Posted by: Lumpy Elmoluck5091   2009-07-22 11:11  

#3  The plague drastically reduced the numbers of people who were workers and producing the wealth.
We don't have these...yet. Modern medicine and modern agriculture have held them off.

Wait till health care is rationed and the borders controlled, reducing illegal immigration.
Posted by: Lumpy Elmoluck5091   2009-07-22 10:45  

#2  This distinction between the noble classes and the peasants still exists, and is what I call the "Old Europe disease".

Its basis goes way back to the time of the Romans and Roman law. This remained the legal system of the rather ineffectual Holy Roman Empire until its reformation by Bonaparte as the Napoleonic law. Today it dominates international law as the French Code Civil.

During the colonial period, it also migrated to central and South America and the French dominated colonies, and is today responsible for most of their endless political problems, with the wealthy upper classes and the peasantry, punctuated by the lowest order of communist rejection of that structure.

It is night and day with the Common law, whose roots began with the Germanic tribes, and migrated to England and thence to America. It is inherently far more egalitarian, and at least tries to provide the same rules for the wealthy and the poor.

However, they are right that the self-appointed American "elites" admire and want to embrace the Code Civil, and openly despise the American Common law based legal code.

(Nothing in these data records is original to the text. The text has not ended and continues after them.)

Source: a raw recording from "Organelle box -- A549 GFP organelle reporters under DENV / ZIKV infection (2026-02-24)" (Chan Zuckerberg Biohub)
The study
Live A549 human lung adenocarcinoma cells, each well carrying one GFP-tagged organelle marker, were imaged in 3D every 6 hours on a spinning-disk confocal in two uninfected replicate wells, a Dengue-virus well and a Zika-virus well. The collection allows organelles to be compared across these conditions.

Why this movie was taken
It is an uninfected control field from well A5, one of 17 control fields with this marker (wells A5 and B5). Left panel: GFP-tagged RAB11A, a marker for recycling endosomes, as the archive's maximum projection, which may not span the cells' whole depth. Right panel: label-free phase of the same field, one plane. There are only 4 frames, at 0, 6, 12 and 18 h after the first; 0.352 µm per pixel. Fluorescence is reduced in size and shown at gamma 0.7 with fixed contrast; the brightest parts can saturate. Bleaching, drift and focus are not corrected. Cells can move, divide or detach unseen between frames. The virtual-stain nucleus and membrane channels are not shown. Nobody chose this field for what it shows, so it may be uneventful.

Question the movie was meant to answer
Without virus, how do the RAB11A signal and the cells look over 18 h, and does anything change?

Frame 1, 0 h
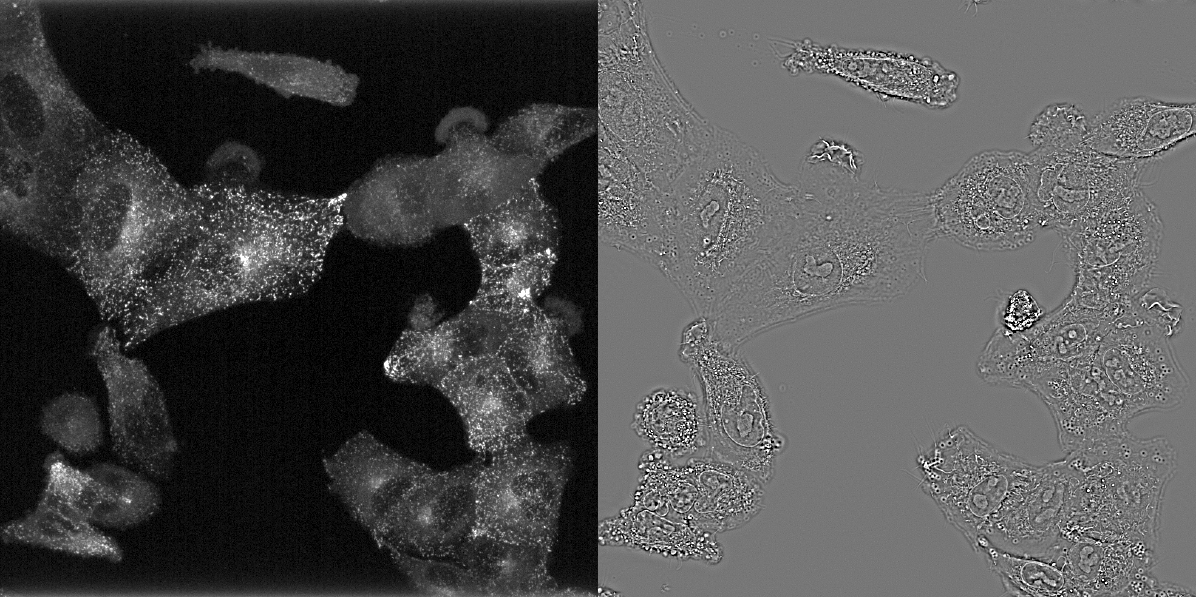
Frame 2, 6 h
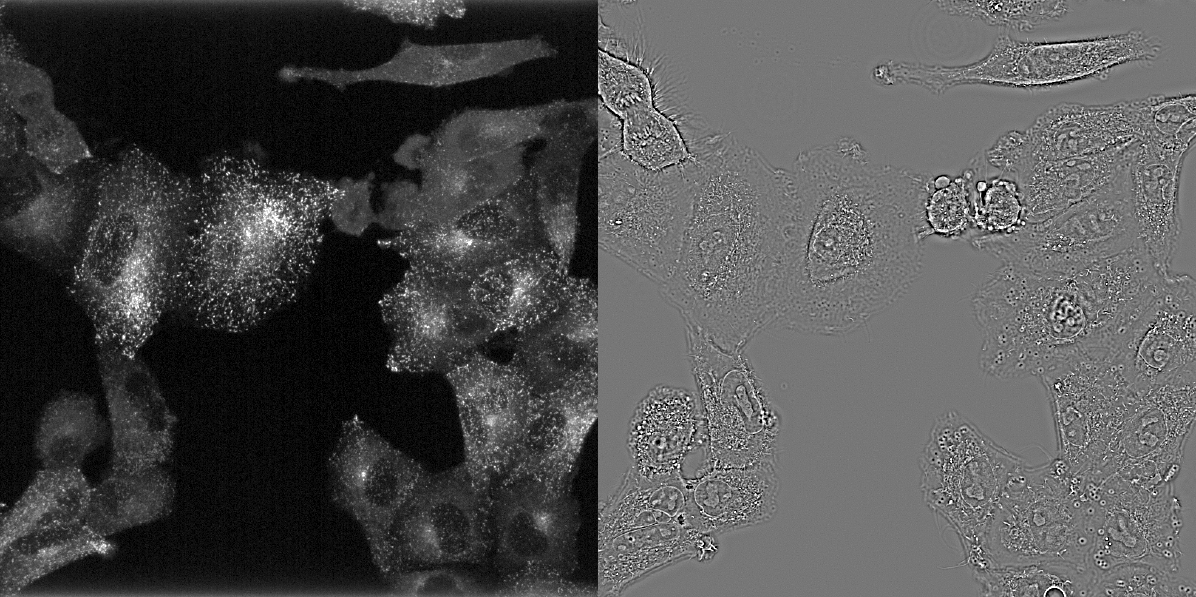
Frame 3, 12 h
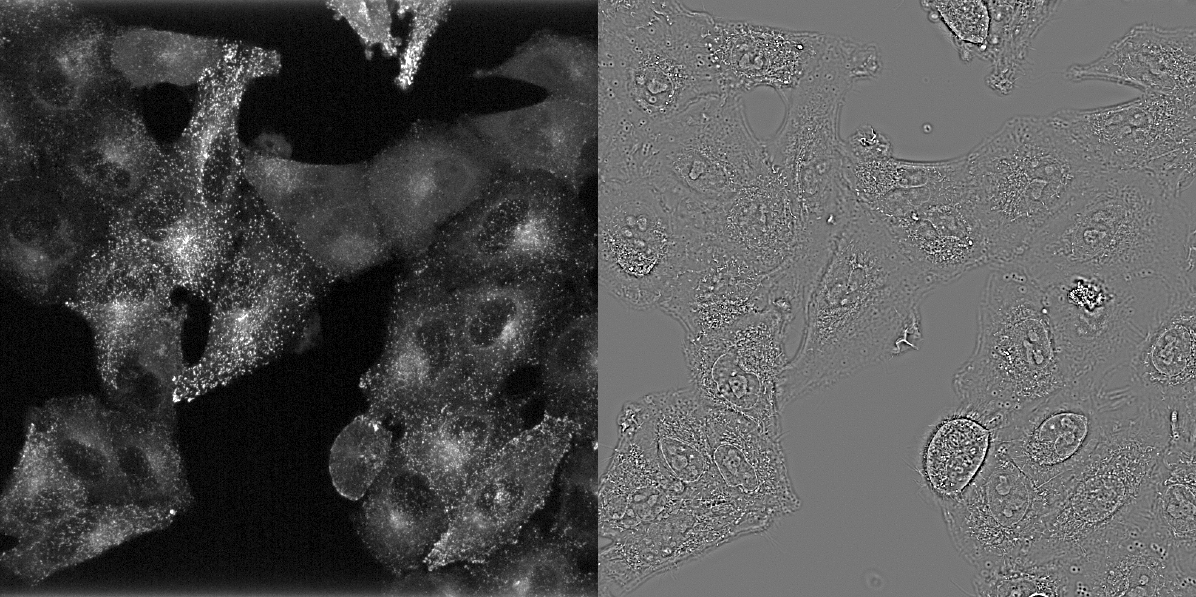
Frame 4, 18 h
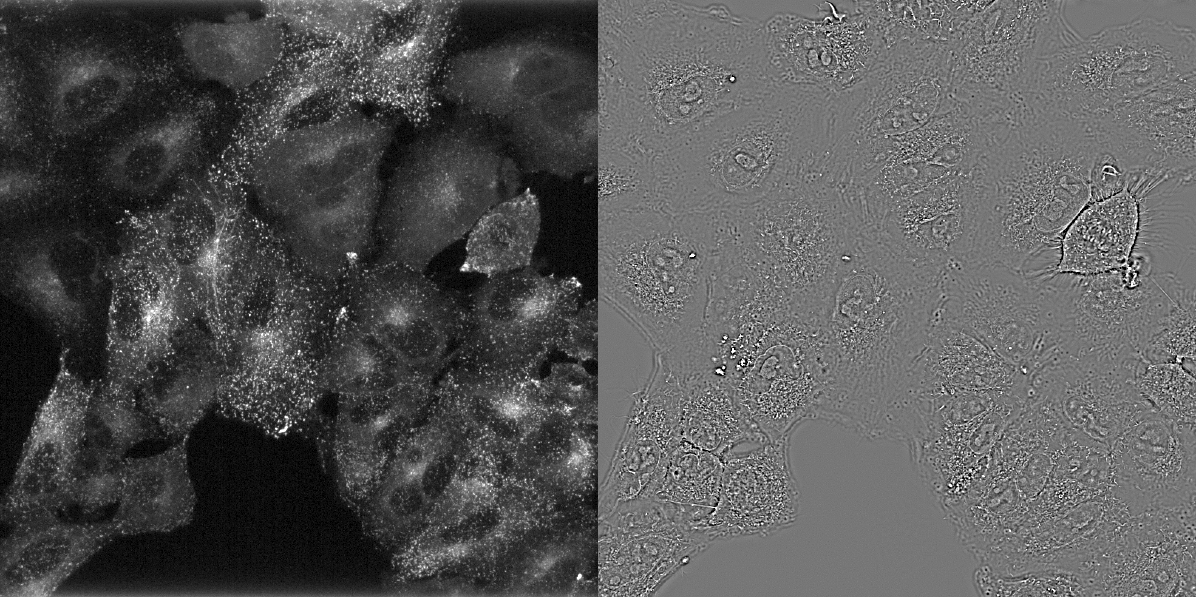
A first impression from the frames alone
Two RAB11A states persist side by side, and hazy cells tend to adjoin one another. Seen: some cells carry mostly diffuse RAB11A signal with few resolved puncta, while immediate neighbours have hundreds of puncta. The mixture persists in all four frames, through rounding, flattening and contact, and the hazy cells often lie together. Known: RAB11A attaches to membrane in its GTP-bound form and can be extracted in its GDP-bound form. Inference: a heritable or slowly changing difference in membrane-bound RAB11A, in tagged-allele expression or in endosome size would give such clonal patches. Persistence in flat cells weakens simple rounding as the cause. A mixed cell line (tagged and untagged clones, with the haze being autofluorescence) is a mundane alternative that would matter for every comparison made with this marker.

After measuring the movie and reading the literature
Some RAB11A reporter cells glow without endosome dots
In an uninfected field, 22 of 80 measured cell views show an even glow instead of RAB11A dots, and in one probable division both daughters keep it; the cause is untested, and a faulty tag in part of the cell line is a likelier guess than a new endosome state.

What is missing comes first: no untagged control, antibody stain, genotype or z-stack is available, so the cause is untested. What is seen is a difference between neighbouring cells of one uninfected field.

RAB11A sits on recycling endosomes, so tagged cells should show dots. Of 80 measured cell views (recurring cells, labelled by eye), 22 show an even glow with few dots. Their strong spots per 100 µm² have a median of 0.86 against 17 in 31 puncta-rich views. At matched brightness the punctate share is 0.10-0.17 against 0.21-0.27, with unassigned cells between at 0.16-0.23. Bright artificial spots are recovered 88-99% of the time, faint ones 25%, so faint dots may be hidden.

Hazy cells occur in 4 of 4 frames. All 11 same-name links stay hazy, but no single cell was followed for 18 h and links rest on position. In one probable division a hazy cell gives two hazy daughters, seen until 18 h. Against persistence, the lower-left hazy round cell has no hazy counterpart at 12 or 18 h. Clustering is above chance in 4 of 4 frames but below p = 0.05 in only one, and sisters contribute. Two separate states are favoured on a log scale, not a linear one. So "two persistent states" is narrower than the first reader wrote: a persistent mixture with intermediates.

On cause, the evidence is mixed. Glow over the nucleus is seen in five main-field hazy cells (0.88-1.03), but two hazy cells of the second A5 field read 0.68 and 0.82, and two puncta-rich cells read 0.82 and 1.00. Projection adds light from above and below. Blurring puncta-rich cells by only 0.5-0.7 µm would mimic hazy contrast, so the projection could produce it; sharp phase, small sharp specks and sharp neighbours argue against this without excluding it. One probably untagged cell in B5 reads 44-60 against a hazy median of 144, which argues against autofluorescence. Smooth areas recur in 1 of 5 other movies, the same well, and are at most 2.5% elsewhere.

My best guess is a minority subclone with a soluble tagged product. Unprenylated EGFP-Rab5a gives this pattern, and imprecise integration at RAB11A is common in RPE1. Nothing here tests it, and how this line was made is not recorded. If right, this is ordinary reporter heterogeneity; its practical use is to check for hazy cells before counting puncta between conditions.

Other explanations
1. Thickness, focus or projection depth. About 18%. For: blurring puncta-rich cells by 1.5-2 px (0.5-0.7 µm) lowers median contrast from 0.26 to 0.13-0.105, matching hazy cells (0.123); a projection missing the puncta layer, or thick cells, could do this and raise nuclear signal; the lower-left hazy cell was rounded. Against: flat hazy cells sharp in phase lie beside sharp puncta in the same projection and show some small sharp specks. Phase is another plane measure and does not prove GFP focus.
2. Reversible or slowly changing RAB11A state (GDP-bound, extracted by GDI). About 15%. For: perinuclear cloud, intermediates, the possible lower-left switch. Against: nuclear filling in the main field (Rab-GDI entering nuclei poorly is inference), one probable division, near absence elsewhere.
3. Continuous expression or endosome-size variation. About 10%. For: linear BIC, intermediates. Against: at matched brightness the punctate fractions of hazy and puncta-rich cells do not overlap, though labels were by eye.
4. Untagged cells with autofluorescence. About 7%. For: one smooth flat, probably tag-negative cell in B5_2. Against: it reads 44-60 in frames 1-2, hazy median 144, range 87-197; n=1, no untagged control.

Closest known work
Nearest: PMC12075812 (opened by passages), N-terminal mNeonGreen tagging of RAB11A in RPE1 with long-read sequencing; imprecise integration nearly half of events even with NHEJ inhibition. Same: gene and possible cause. Differs: RPE1, known method; passages read describe no diffuse RAB11A cells and most positive cells looked correct. Left as new: only the sight of diffuse RAB11A cells in this A549 line and one probable inheritance.
PMC2908739 (opened by passages): blocking prenylation sends EGFP-Rab5a, Rab1a, Rab27a to nucleus and cytoplasm. Same: pattern. Differs: drug, transient expression, other Rabs.
PMC10226222 (opened by passages): mis-integration with mNG donors in RPE1, expected localization in all positive cells.
PMC6946661 (opened by passages): GFP-RAB11A puncta in stable A549; no hazy cells mentioned in passages read.
PMC6548291 (abstract only): GDI extraction of Rab5.

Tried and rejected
Low-threshold spot counts separated cells poorly because noise peaks count anywhere. Noise correction used a hand-set curve near the lower envelope of tiles that include hazy cells. Clustering only weakly supported. Nuclear ratios from single placements replaced by medians over shifts; this weakened the contrast. Blur simulation does not exclude defocus. Saturation is below 0.11% of pixels. Frames are not repeated. Image reduction and compression affect neighbours alike and cannot create cell-shaped patches, but hide faint dots. The other 12 unlisted control fields could not be opened.

They, like their European counterparts, cannot enjoy their champagne and caviar, unless they can look out the windows of whatever palace, and see it surrounded by starving and hateful peasants.

This is why major international economic conferences are held in cities where unruly mobs fighting police are guaranteed, instead of in isolated castles out in the hinterland. It is also where "Eurotrash" tourist destinations are fenced enclaves surrounded by literally starving people, like Acapulco.

And it is why bandits like Chavez, who are supposedly populists, become dictators and think themselves nobility as soon as they can. Old Europe disease.
Posted by: Anonymoose   2009-07-22 10:13  

#1  Just for one comment, The Black Plague was said to have killed so many people in Europe, about a third, that the remaining folks had more land to use--which was prepared--and could command higher wages.
So maybe you should rethink this.
Peasant revolts were, afaik, a matter of sheer desperation but localized, since the circumstances varied locally, and communications were limited.
Still, an old bit of doggerel:
"When Adam dolve and Eve span,
Who was then a gentleman?"
The folks who recited that had something in mind.